Outright Property Transfers
Although Proactive Medicaid planning often involves transfers of assets, you should generally avoid making outright transfers of property as part of this process. For instance, some people will simply put their property, including their homes, in their children's names and think they are completely protected. While such an outright transfer may prevent this property from being considered an available asset for Medicaid purposes, it raises a lot of other problems:
- Loss of Control: When you transfer property outright, even to someone you trust, you lose all control over how that property is used. In the worst case scenario, the people you transfer property to can take advantage of your trust for their own benefit. Sadly, many people have deeded their homes to family members in an attempt to protect that property only to be evicted or have it sold out from underneath them.
- Exposure to Creditors: When you transfer property to someone outright, that property gets exposed to the new owner's debts. For example, if you transfer a home to your child, that home could be taken by your child's creditors as part of a lawsuit If your child is married and later got divorced (which, sadly, a large number of married couples do) that property could even be awarded to an ex-spouse .
- Higher Taxes: When you transfer property to someone outright, that person receives a "carryover basis" for the purpose of calculating any taxable gain on a future sale. That means the new owner will likely pay higher income taxes on the sale of that property that could have been avoided if you transferred the property through other means, especially if the property has appreciated a great deal.

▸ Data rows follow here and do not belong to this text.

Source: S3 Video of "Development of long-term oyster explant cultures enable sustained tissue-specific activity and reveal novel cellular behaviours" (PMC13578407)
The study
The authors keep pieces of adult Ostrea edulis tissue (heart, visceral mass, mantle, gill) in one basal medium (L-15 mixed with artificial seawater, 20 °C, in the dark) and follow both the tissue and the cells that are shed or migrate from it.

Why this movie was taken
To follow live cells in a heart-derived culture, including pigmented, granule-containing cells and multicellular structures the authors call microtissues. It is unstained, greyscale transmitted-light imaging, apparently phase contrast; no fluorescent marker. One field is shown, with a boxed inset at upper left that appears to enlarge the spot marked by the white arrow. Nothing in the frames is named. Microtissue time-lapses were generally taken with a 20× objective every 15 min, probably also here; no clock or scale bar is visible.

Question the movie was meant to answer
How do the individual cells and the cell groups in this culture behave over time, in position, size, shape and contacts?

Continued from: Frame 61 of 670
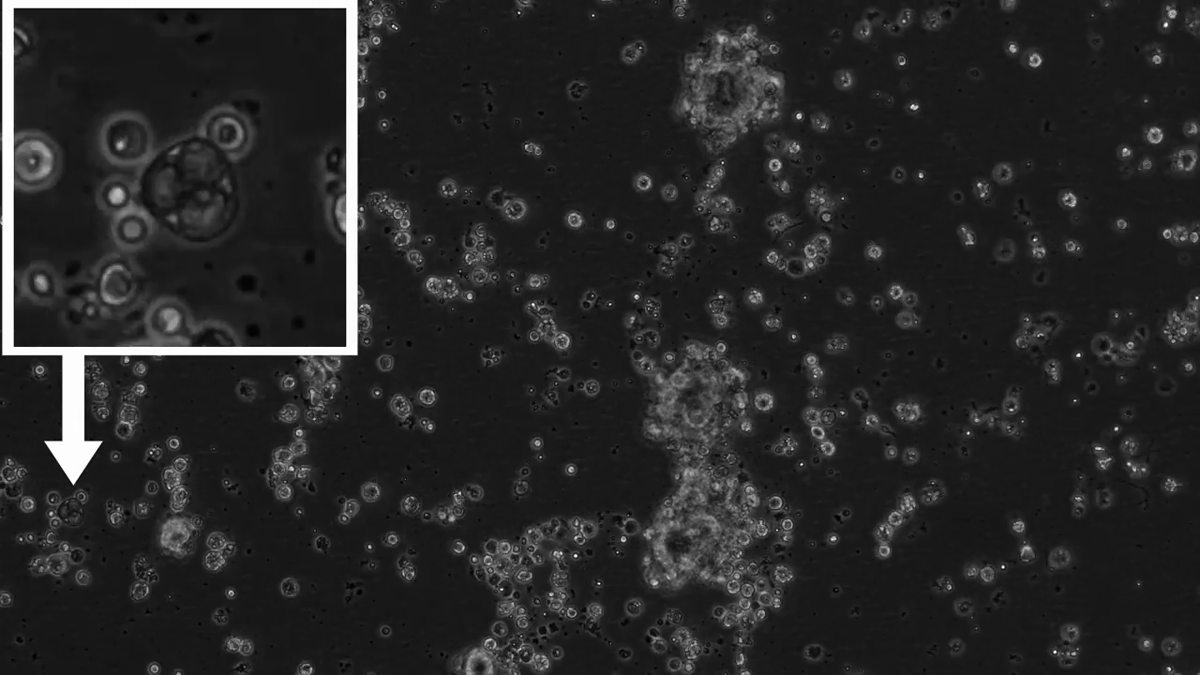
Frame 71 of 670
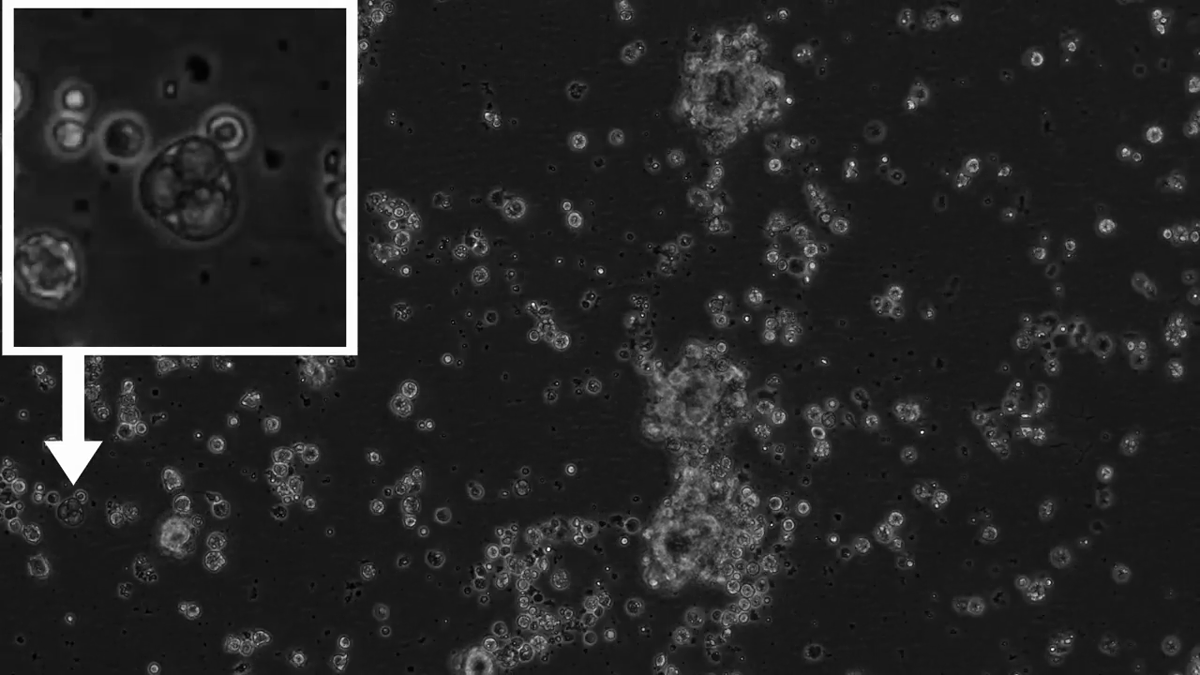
The compartmented body has kept its two upper neighbours while nearly every other nearby cell was replaced, so those two contacts, or their hold on the dish, are stronger than the rest. The two small cells beside the body were not adhering to it: they leave together and end beyond the dark round cell, if the brighter lower one is still the same cell. A dark, probably pigmented cell, a smaller bright cell touching it and a granular cell appear below, then are gone.

A large round cell that arrived with them probably remains, its rim changing from smooth to rough and beaded, perhaps from shifting inclusions, rotation or focus. It and the small pair make their last move in the same direction over about the same distance, which favours drift over crawling. The body shows no rotation or division, and the large microtissues stay anchored while loose cells rearrange around them.

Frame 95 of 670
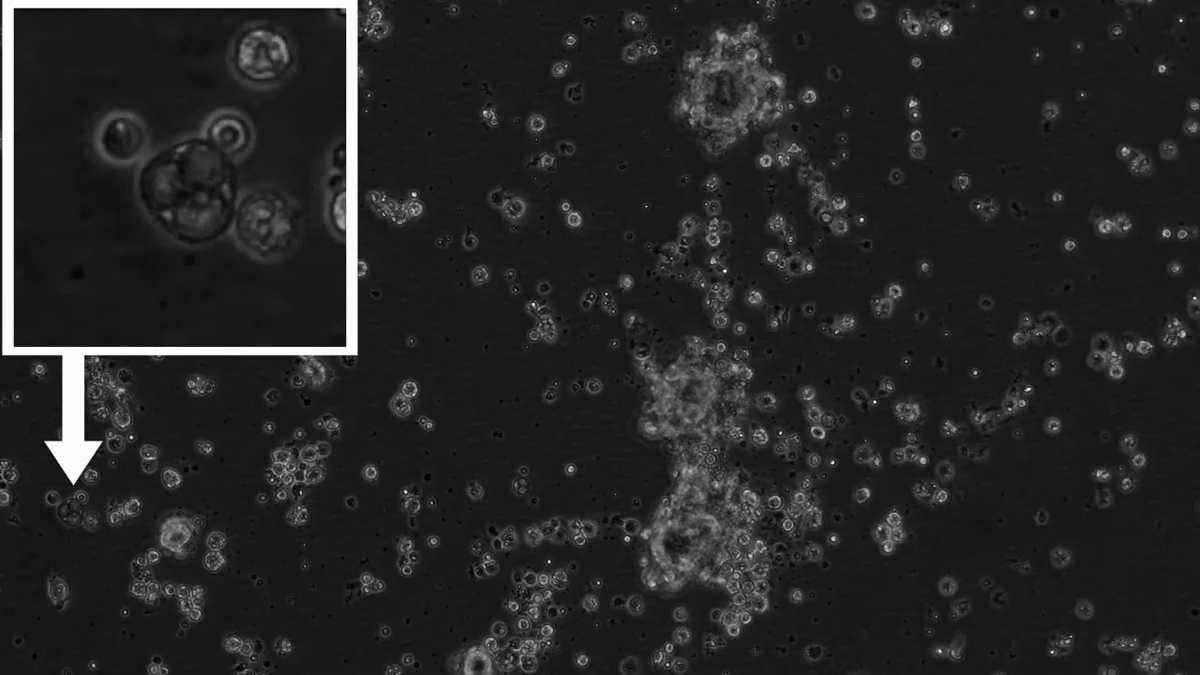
The compartmented body and its two upper neighbours hold their places with no other cells pressing on them, so crowding or wedging, which I offered earlier, is not needed to keep them there. The small pair and the beaded cell leave, granular cells pass through, and for a while the trio stands almost alone with its spacing unchanged. Firm attachment to the dish, to each other, or both remain possible, since nothing now pulls on them as a unit. A granular round cell finally comes to lie against the body's free side; whether it adheres or is only passing is unclear.

The dark round cell's bright inclusion shifts and fades while the cell stays put, which suggests internal movement or rotation, with focus contributing. The body's compartments show no division or clear rearrangement.

The lowest microtissue is gaining cells: the round cells docked along one flank are joined by more, building a cuff that reaches beyond its base, while loose cells on its other side thin out. Retention of passing cells, through adhesion or simple obstruction of drift, explains this better than division, which is not evident. The microtissue cores stay anchored.

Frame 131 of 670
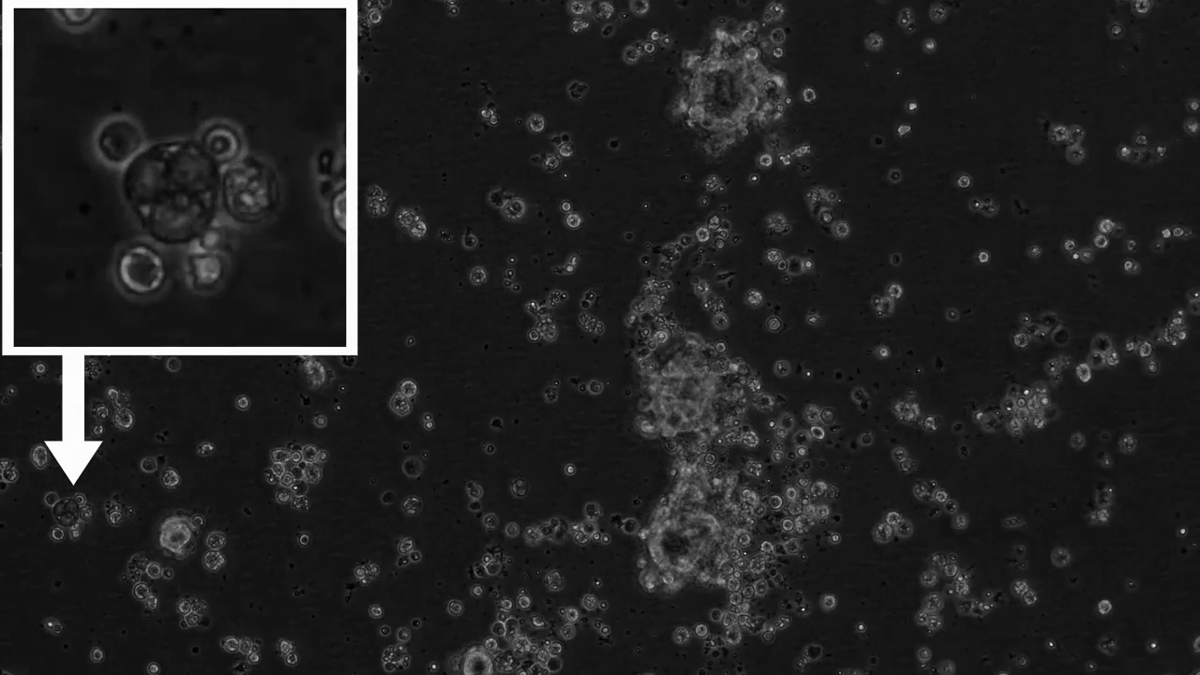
The granular cell that had just reached the compartmented body is retained, so the stable trio gains at least a temporary fourth member. It shifts along the body's side until it lies just beneath the flank cell, and its margin goes from round to broad and angular, then compact again. That sequence suggests a lamella probing and retracting, so this cell probably crawls into place, although tilt or focus could contribute. A bright round cell touches the same spot and is gone soon after, so contact alone does not ensure capture. Later a short chain, including a bright cell and a boxy cell, arrives and ends beneath the body, already rearranged. The body's compartments look more finely divided at the end, probably from rotation or focus; division is not evident.

The microtissues stay anchored, but the middle one reorganises inside: the darker gap in its centre gives way to an even mosaic of bright-edged units, as if cells closed in over it, though focus could contribute. Loose cells form a strand along its upper edge, more collect along the lowest microtissue's flank, and others gather into a denser clump well away. Local aggregation is therefore reaching beyond groups of a few cells, through adhesion, drift or both.

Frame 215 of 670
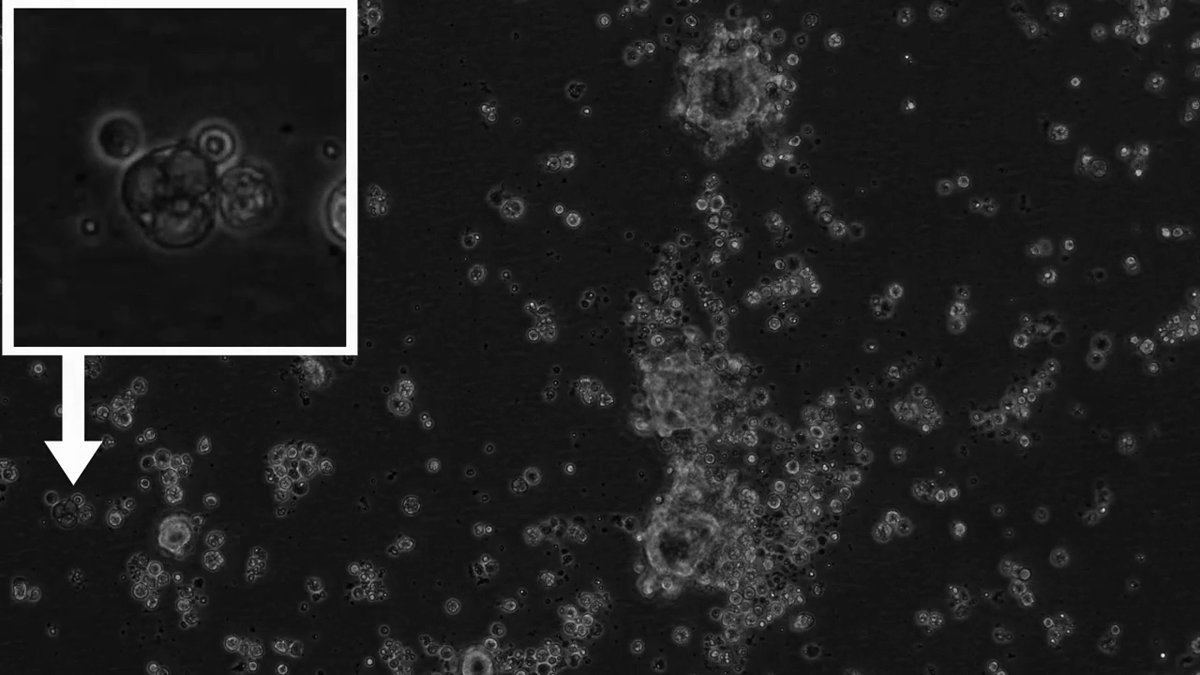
The lowest microtissue is now gathering a broad apron of cells along one flank, the clearest net recruitment so far. The cuff begun there thickens and spreads outward most of the way through the interval, then stops growing, and its cells remain round and individually distinct. They are collecting around the tissue without visibly merging into it. Weak adhesion, crawling toward the mass, or drift trapped by a fixed obstacle could each explain this; division is not evident. Cells also fill in around the strand above the middle microtissue.

The lowest core itself is being organised: a smooth bright rim closes into a loop around its dark centre where the tissue had been ragged. Compaction, or cells arranging themselves around a cavity, could do this. The uppermost core's dark centre also begins to widen.

The separate clump behaves differently: it lengthens into a curved chain, reaches a small neighbouring cluster, then parts, leaving a shorter strand. Its cells probably cling strongly enough to be drawn out together, by flow or crawling, but not to hold the bridge.

Around the compartmented body, the chain beneath soon leaves, while the granular cell stays, briefly becoming angular and then rounding again. Its retention supports selective adhesion, to the body or the dish.

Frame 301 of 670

Medicaid Asset Protection Trust
A better way to proactively plan for Medicaid is through a type of irrevocable trust that is often referred to as a Medicaid Asset Protection Trust. By transferring your property into an irrevocable trust, you remove it from Medicaid eligibility considerations just like when you transfer that property outright. Just like outright transfers, you can decide who benefits from the property in your trust. However, the trust avoids all the problems that outright transfers create. Your irrevocable trust agreement allows you to control how your beneficiaries use the property, both during your lifetime and after, which prevents waste or financial exploitation. Your irrevocable trust also protects this property from your beneficiaries' creditors. Unlike outright transfers, property contained within your irrevocable trust can receive a "stepped up" basis when you pass away, which means your beneficiaries may not have to pay any income taxes upon the sale of that property whatsoever
An irrevocable trust is more than just a Medicaid planning technique. This trust can serve as the foundation of your estate plan and the primary means for transferring your property. In addition to preserving your property from the costs of nursing home care and estate recovery, the irrevocable trust-based plan also avoids the potential problems associated with the probate process.